_Work instructions_. The answer is the data repeated in full, with no pictures included.

━━━ Extracted records ━━━

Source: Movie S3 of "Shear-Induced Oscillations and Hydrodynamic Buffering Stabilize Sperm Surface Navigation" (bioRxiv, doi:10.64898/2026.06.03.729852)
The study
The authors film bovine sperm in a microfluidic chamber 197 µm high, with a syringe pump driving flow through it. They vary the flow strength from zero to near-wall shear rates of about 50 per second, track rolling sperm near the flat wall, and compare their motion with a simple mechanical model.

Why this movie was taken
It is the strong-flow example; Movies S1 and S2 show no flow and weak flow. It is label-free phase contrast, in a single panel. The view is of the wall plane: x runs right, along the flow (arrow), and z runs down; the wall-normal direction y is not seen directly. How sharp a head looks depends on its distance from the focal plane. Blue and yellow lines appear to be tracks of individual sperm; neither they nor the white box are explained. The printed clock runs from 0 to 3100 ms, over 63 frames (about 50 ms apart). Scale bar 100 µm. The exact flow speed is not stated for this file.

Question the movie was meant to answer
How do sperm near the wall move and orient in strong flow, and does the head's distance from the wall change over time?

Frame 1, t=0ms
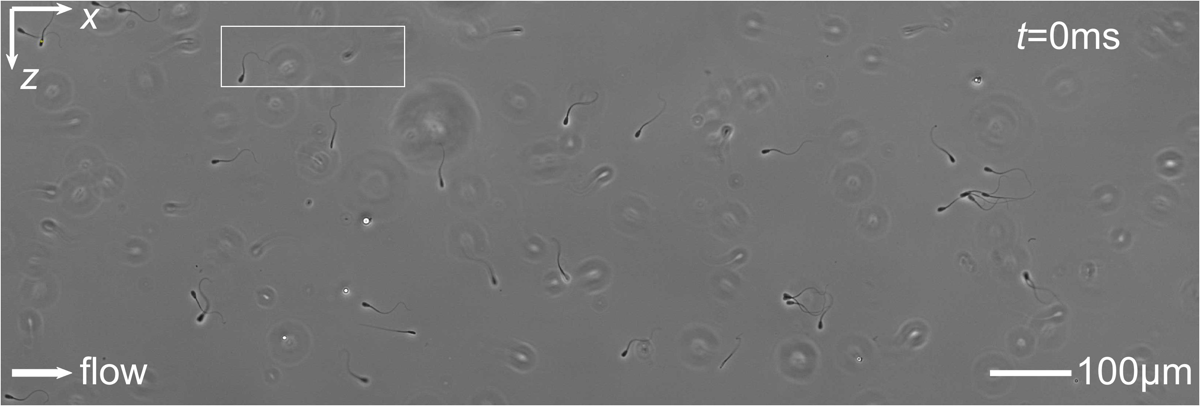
Each bovine sperm is a self-propelled cell: a flattened head carries the DNA, a mitochondria-packed midpiece lies behind it, and dynein motors slide the microtubules of the long flagellum to send bending waves toward its tip. The beat is not perfectly planar, so a free sperm typically rolls about its long axis as it swims. Sperm also tend to accumulate at surfaces. Near a wall, fluid moves faster with height, and in other work this shear swings the tail downstream and turns the head upstream (rheotaxis), often with a sideways drift attributed to the chirality of the beat. Strong shear may instead carry cells downstream or disturb their hold on the wall, which is what this experiment probes.

At the start, a subset of sperm lies close to the focal plane, presumably near the wall, with dark, crisp heads and curved flagella. The many blurred, ringed bodies are probably cells or debris at other depths. Orientation is mixed: some sperm, including several in the cluster in the close-up, have heads upstream and tails trailing downstream, but many point across the flow, mostly toward +z, and a few face downstream. The clustered cells may be stuck to each other or the wall. One frame cannot show swimming, rolling or drift.

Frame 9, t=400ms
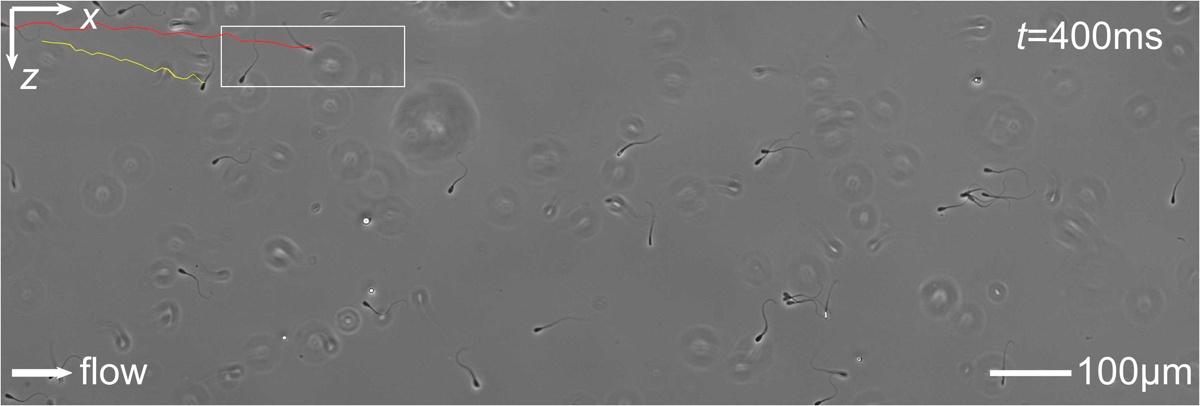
Shear flow now dominates transport: free sperm near the focal plane are swept downstream far faster than they swim (about 150 µm/s in the authors' no-flow example; about 70 on average for bull sperm in other work, PMC4031982). One tracked cell, pointing mainly toward +z, travels about 200 µm in 400 ms. The other faces downstream and covers 350 µm in 300 ms, starting near 1,200 µm/s. Propulsion cannot explain that gap, so it probably rides higher, in faster fluid. Its head is pale from 100 to 250 ms and dark by 350 ms as it begins to slow, which fits a head sinking toward the wall and the focal plane, though rolling may contribute. Both also shift toward +z, and the slower cell's +z heading suggests its own propulsion drives this.

Heads do not hold one orientation. Downstream of the cluster, a passing sperm first faces obliquely downstream, then swings across the flow to point toward +z and slightly upstream. Its head flashes bright and darkens again within about 50 ms; a flattened head rolling could do this, so one flash does not measure wall distance.

The clustered sperm stay put while their tails flex, which supports adhesion. Their upstream-facing heads therefore reflect tethering and do not demonstrate free rheotactic swimming.

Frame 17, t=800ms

━━━

_Task response_.
Source: Movie S3 of "Shear-Induced Oscillations and Hydrodynamic Buffering Stabilize Sperm Surface Navigation" (bioRxiv, doi:10.64898/2026.06.03.729852)
The study
The authors film bovine sperm in a microfluidic chamber 197 µm high, with a syringe pump driving flow through it. They vary the flow strength from zero to near-wall shear rates of about 50 per second, track rolling sperm near the flat wall, and compare their motion with a simple mechanical model.

Why this movie was taken
It is the strong-flow example; Movies S1 and S2 show no flow and weak flow. It is label-free phase contrast, in a single panel. The view is of the wall plane: x runs right, along the flow (arrow), and z runs down; the wall-normal direction y is not seen directly. How sharp a head looks depends on its distance from the focal plane. Blue and yellow lines appear to be tracks of individual sperm; neither they nor the white box are explained. The printed clock runs from 0 to 3100 ms, over 63 frames (about 50 ms apart). Scale bar 100 µm. The exact flow speed is not stated for this file.

Question the movie was meant to answer
How do sperm near the wall move and orient in strong flow, and does the head's distance from the wall change over time?

Frame 1, t=0ms
Each bovine sperm is a self-propelled cell: a flattened head carries the DNA, a mitochondria-packed midpiece lies behind it, and dynein motors slide the microtubules of the long flagellum to send bending waves toward its tip. The beat is not perfectly planar, so a free sperm typically rolls about its long axis as it swims. Sperm also tend to accumulate at surfaces. Near a wall, fluid moves faster with height, and in other work this shear swings the tail downstream and turns the head upstream (rheotaxis), often with a sideways drift attributed to the chirality of the beat. Strong shear may instead carry cells downstream or disturb their hold on the wall, which is what this experiment probes.

At the start, a subset of sperm lies close to the focal plane, presumably near the wall, with dark, crisp heads and curved flagella. The many blurred, ringed bodies are probably cells or debris at other depths. Orientation is mixed: some sperm, including several in the cluster in the close-up, have heads upstream and tails trailing downstream, but many point across the flow, mostly toward +z, and a few face downstream. The clustered cells may be stuck to each other or the wall. One frame cannot show swimming, rolling or drift.

Frame 9, t=400ms
Shear flow now dominates transport: free sperm near the focal plane are swept downstream far faster than they swim (about 150 µm/s in the authors' no-flow example; about 70 on average for bull sperm in other work, PMC4031982). One tracked cell, pointing mainly toward +z, travels about 200 µm in 400 ms. The other faces downstream and covers 350 µm in 300 ms, starting near 1,200 µm/s. Propulsion cannot explain that gap, so it probably rides higher, in faster fluid. Its head is pale from 100 to 250 ms and dark by 350 ms as it begins to slow, which fits a head sinking toward the wall and the focal plane, though rolling may contribute. Both also shift toward +z, and the slower cell's +z heading suggests its own propulsion drives this.

Heads do not hold one orientation. Downstream of the cluster, a passing sperm first faces obliquely downstream, then swings across the flow to point toward +z and slightly upstream. Its head flashes bright and darkens again within about 50 ms; a flattened head rolling could do this, so one flash does not measure wall distance.

The clustered sperm stay put while their tails flex, which supports adhesion. Their upstream-facing heads therefore reflect tethering and do not demonstrate free rheotactic swimming.

Frame 17, t=800ms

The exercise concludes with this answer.